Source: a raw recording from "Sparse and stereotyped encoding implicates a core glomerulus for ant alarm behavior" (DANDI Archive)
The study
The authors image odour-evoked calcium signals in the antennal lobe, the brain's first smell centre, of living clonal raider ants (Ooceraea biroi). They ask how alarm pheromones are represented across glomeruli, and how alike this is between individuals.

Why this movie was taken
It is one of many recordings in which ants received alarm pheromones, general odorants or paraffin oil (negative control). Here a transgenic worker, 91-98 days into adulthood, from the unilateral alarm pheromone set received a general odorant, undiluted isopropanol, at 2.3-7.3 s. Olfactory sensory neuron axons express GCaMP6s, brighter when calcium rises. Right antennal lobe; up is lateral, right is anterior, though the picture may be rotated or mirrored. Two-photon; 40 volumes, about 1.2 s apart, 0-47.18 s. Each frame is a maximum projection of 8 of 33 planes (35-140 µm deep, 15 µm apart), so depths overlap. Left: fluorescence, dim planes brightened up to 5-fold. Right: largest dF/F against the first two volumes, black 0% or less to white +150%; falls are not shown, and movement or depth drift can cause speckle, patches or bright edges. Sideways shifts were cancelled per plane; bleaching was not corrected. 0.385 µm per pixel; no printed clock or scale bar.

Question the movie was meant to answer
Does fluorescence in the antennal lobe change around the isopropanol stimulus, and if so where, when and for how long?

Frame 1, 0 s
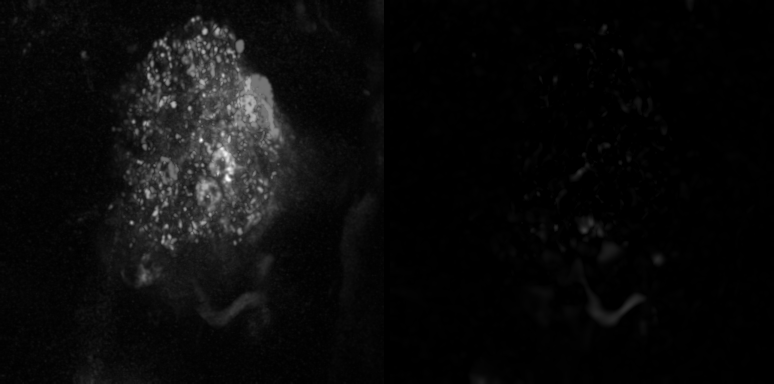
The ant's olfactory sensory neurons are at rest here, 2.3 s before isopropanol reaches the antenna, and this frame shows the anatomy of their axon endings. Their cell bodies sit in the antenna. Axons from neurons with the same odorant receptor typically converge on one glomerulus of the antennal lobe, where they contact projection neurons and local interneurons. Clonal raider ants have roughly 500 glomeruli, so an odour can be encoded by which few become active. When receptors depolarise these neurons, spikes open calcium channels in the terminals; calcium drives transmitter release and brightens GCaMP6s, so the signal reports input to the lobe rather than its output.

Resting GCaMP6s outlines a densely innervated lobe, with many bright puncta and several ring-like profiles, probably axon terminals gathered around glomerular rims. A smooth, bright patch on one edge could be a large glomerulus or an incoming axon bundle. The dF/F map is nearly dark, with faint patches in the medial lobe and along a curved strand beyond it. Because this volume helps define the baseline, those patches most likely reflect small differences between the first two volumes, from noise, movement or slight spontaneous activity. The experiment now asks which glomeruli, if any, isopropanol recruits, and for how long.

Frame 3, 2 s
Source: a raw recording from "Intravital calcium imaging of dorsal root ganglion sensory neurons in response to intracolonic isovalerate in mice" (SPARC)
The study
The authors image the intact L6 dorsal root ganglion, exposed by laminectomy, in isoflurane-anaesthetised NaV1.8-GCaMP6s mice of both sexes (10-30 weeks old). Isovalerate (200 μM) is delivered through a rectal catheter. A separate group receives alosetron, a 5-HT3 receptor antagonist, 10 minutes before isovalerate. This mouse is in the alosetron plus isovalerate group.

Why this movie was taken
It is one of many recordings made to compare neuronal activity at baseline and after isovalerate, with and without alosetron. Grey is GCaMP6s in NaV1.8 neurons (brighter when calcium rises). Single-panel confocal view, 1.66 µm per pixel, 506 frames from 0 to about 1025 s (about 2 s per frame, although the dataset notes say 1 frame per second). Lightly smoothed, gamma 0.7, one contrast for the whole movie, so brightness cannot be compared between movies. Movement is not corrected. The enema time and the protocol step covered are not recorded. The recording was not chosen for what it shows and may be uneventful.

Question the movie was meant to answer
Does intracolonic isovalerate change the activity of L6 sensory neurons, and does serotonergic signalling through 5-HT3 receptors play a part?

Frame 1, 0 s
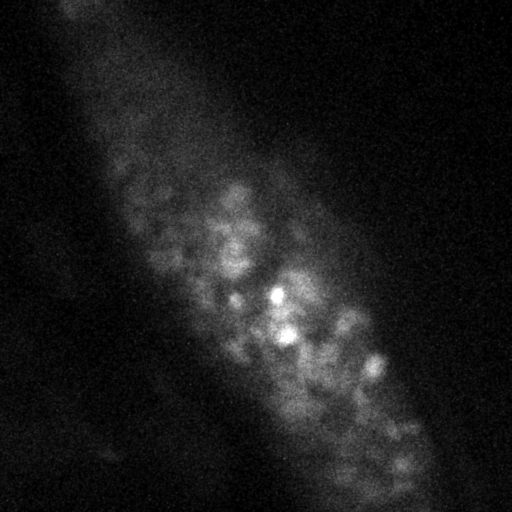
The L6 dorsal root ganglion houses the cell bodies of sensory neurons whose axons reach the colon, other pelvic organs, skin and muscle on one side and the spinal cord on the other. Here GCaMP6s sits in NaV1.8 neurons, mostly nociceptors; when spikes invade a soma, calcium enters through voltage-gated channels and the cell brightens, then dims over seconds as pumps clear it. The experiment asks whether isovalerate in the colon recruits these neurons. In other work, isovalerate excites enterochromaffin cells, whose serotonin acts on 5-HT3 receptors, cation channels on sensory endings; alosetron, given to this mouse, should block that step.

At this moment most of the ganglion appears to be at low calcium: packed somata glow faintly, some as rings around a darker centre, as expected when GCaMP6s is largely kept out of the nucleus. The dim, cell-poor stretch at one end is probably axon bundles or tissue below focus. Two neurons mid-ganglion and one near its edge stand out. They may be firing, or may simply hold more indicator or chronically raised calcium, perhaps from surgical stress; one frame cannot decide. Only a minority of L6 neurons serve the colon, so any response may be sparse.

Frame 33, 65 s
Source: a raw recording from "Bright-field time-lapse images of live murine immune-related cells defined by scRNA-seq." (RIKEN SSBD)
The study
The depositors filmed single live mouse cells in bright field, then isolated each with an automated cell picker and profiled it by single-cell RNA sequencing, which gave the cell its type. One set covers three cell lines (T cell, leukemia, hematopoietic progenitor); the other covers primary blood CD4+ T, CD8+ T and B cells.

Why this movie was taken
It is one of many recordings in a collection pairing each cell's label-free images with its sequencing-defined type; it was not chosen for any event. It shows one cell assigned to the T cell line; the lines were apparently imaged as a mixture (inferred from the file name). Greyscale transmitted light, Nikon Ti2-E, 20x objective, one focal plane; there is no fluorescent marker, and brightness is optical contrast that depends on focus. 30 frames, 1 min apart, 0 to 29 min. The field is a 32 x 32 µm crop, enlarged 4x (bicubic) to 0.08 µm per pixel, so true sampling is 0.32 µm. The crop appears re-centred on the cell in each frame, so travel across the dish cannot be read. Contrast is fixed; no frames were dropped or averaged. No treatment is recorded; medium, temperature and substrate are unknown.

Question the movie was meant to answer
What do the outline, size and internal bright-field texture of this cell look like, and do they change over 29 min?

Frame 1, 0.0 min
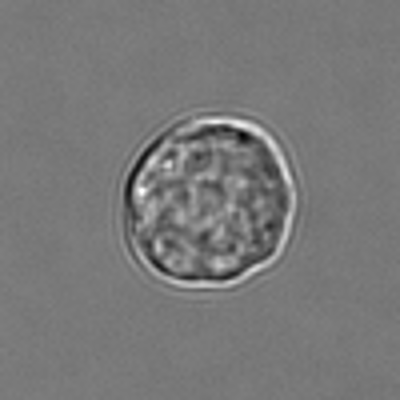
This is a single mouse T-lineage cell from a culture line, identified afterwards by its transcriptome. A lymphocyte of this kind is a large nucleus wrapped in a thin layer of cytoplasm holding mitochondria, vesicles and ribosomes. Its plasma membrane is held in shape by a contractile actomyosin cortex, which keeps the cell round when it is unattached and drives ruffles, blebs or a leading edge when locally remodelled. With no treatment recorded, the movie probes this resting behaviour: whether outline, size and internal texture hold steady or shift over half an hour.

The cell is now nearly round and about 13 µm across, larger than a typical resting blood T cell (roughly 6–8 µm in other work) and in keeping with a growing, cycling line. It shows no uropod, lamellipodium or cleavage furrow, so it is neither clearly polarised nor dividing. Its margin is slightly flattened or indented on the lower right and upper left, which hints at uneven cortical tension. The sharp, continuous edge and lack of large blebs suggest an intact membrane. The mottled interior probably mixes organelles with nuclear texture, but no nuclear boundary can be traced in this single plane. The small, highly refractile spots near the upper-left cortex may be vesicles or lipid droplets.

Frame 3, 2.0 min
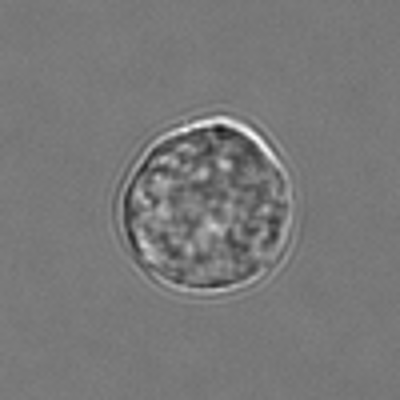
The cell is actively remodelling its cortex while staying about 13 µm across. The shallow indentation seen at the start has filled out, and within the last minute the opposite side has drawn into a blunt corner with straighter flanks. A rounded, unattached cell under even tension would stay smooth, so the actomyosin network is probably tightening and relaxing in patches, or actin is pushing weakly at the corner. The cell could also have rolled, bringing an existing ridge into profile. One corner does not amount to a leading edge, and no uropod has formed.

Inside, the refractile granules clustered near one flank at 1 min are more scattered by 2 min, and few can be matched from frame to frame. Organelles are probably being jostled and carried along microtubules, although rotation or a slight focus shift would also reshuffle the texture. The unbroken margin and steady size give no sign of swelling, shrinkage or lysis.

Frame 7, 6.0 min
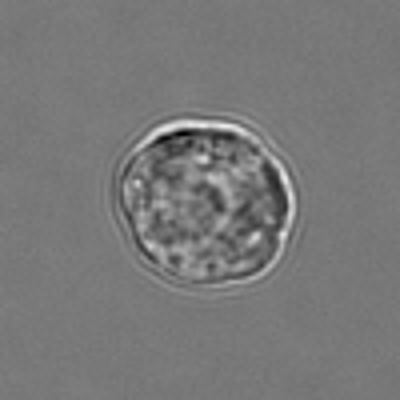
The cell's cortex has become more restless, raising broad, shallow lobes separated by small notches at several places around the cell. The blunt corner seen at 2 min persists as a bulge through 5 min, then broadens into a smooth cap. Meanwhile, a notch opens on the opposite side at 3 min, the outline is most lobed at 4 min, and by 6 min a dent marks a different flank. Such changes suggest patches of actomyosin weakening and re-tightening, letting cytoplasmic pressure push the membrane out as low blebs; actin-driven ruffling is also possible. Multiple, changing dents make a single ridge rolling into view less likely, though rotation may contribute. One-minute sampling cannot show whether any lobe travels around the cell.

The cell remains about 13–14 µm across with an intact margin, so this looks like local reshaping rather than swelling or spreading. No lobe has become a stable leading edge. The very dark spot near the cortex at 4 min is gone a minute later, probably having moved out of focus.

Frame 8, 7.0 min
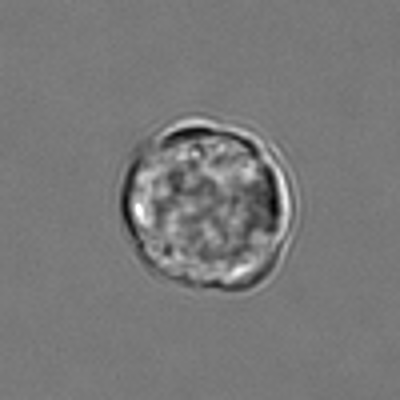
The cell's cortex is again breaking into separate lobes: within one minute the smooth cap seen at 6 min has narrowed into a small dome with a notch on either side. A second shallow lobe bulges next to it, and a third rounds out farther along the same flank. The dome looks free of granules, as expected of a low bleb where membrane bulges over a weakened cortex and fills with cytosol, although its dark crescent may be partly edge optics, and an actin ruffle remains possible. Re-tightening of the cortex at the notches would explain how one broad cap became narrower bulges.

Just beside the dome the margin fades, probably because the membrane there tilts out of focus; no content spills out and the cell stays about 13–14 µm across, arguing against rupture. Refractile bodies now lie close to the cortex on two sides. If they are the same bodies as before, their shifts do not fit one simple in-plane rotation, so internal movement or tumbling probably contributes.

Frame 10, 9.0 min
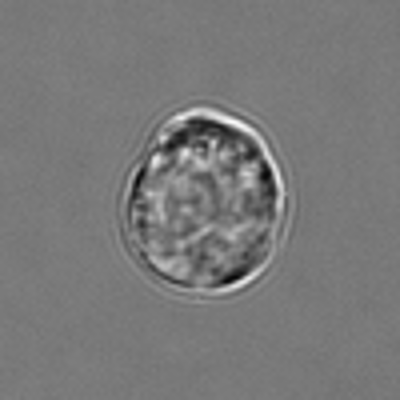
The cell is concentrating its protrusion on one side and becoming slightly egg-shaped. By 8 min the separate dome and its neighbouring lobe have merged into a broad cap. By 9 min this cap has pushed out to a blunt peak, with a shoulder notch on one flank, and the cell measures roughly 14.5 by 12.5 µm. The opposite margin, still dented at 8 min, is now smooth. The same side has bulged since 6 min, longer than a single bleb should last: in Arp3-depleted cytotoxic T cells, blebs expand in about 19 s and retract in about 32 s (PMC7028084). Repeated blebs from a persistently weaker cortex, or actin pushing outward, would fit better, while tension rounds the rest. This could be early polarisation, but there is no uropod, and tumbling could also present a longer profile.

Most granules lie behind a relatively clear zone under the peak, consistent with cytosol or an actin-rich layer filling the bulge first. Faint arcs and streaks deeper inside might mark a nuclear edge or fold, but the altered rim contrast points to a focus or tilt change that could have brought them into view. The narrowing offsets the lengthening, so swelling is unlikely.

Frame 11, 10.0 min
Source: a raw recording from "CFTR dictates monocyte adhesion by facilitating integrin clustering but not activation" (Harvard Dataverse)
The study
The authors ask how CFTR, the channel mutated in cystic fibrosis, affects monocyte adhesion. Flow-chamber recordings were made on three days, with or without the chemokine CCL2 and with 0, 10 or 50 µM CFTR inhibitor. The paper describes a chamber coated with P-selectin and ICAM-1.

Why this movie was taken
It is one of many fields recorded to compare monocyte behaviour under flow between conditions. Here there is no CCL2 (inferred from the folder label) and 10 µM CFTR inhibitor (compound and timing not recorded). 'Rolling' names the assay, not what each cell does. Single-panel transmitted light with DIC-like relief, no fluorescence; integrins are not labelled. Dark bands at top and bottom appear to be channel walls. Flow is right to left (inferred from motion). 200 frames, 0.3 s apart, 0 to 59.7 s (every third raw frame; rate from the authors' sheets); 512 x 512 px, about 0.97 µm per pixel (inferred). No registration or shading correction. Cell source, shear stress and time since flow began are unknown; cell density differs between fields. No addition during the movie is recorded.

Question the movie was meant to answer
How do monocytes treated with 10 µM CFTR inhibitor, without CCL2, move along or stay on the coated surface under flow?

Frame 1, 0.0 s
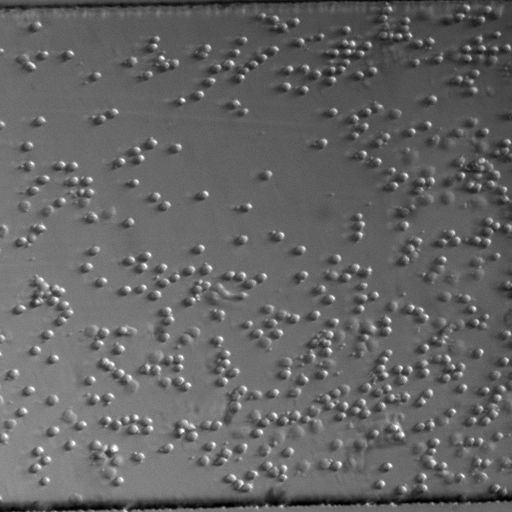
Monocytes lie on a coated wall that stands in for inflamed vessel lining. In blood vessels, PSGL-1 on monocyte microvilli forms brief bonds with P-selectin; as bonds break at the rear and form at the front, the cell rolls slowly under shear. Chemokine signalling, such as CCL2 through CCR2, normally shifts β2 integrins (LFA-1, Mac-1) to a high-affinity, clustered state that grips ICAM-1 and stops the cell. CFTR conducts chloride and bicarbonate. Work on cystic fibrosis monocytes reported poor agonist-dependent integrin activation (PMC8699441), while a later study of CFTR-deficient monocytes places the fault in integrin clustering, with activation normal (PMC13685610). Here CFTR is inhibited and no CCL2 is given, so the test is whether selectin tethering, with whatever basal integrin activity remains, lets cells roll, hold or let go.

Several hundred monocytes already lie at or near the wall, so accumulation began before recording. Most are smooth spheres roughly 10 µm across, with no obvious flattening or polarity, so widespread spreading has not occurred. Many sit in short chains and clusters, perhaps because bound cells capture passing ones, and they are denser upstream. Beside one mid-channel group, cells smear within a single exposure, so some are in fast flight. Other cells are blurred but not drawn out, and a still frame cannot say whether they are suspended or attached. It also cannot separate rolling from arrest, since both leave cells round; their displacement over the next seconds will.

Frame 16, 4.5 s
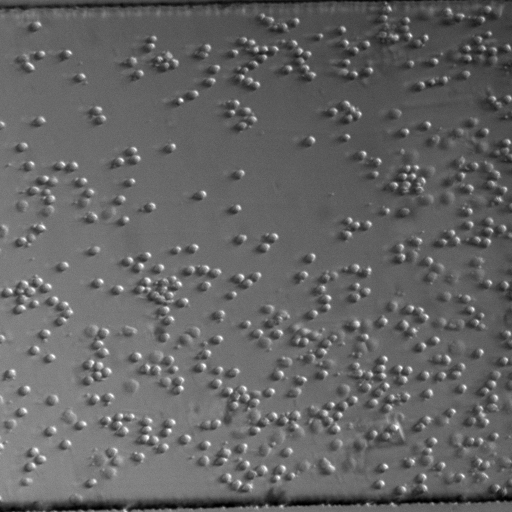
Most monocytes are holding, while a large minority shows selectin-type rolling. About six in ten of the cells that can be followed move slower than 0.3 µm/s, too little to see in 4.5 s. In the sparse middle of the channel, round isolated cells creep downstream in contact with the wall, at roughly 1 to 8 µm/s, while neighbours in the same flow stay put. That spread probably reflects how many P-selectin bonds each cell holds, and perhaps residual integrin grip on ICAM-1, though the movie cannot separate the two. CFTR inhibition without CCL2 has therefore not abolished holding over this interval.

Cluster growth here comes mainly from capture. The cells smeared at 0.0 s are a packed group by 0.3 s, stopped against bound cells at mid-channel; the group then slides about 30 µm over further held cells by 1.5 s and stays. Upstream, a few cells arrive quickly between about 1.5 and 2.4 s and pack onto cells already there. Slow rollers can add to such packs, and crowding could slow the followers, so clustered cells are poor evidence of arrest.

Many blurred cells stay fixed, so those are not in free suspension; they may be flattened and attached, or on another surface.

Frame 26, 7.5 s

▸ **REQUIRED ACTION**:
In the entries above, find each line with the word "mice" and return it.

▸ **EXERCISE SOLUTION**:
Source: a raw recording from "Intravital calcium imaging of dorsal root ganglion sensory neurons in response to intracolonic isovalerate in mice" (SPARC)
The authors image the intact L6 dorsal root ganglion, exposed by laminectomy, in isoflurane-anaesthetised NaV1.8-GCaMP6s mice of both sexes (10-30 weeks old). Isovalerate (200 μM) is delivered through a rectal catheter. A separate group receives alosetron, a 5-HT3 receptor antagonist, 10 minutes before isovalerate. This mouse is in the alosetron plus isovalerate group.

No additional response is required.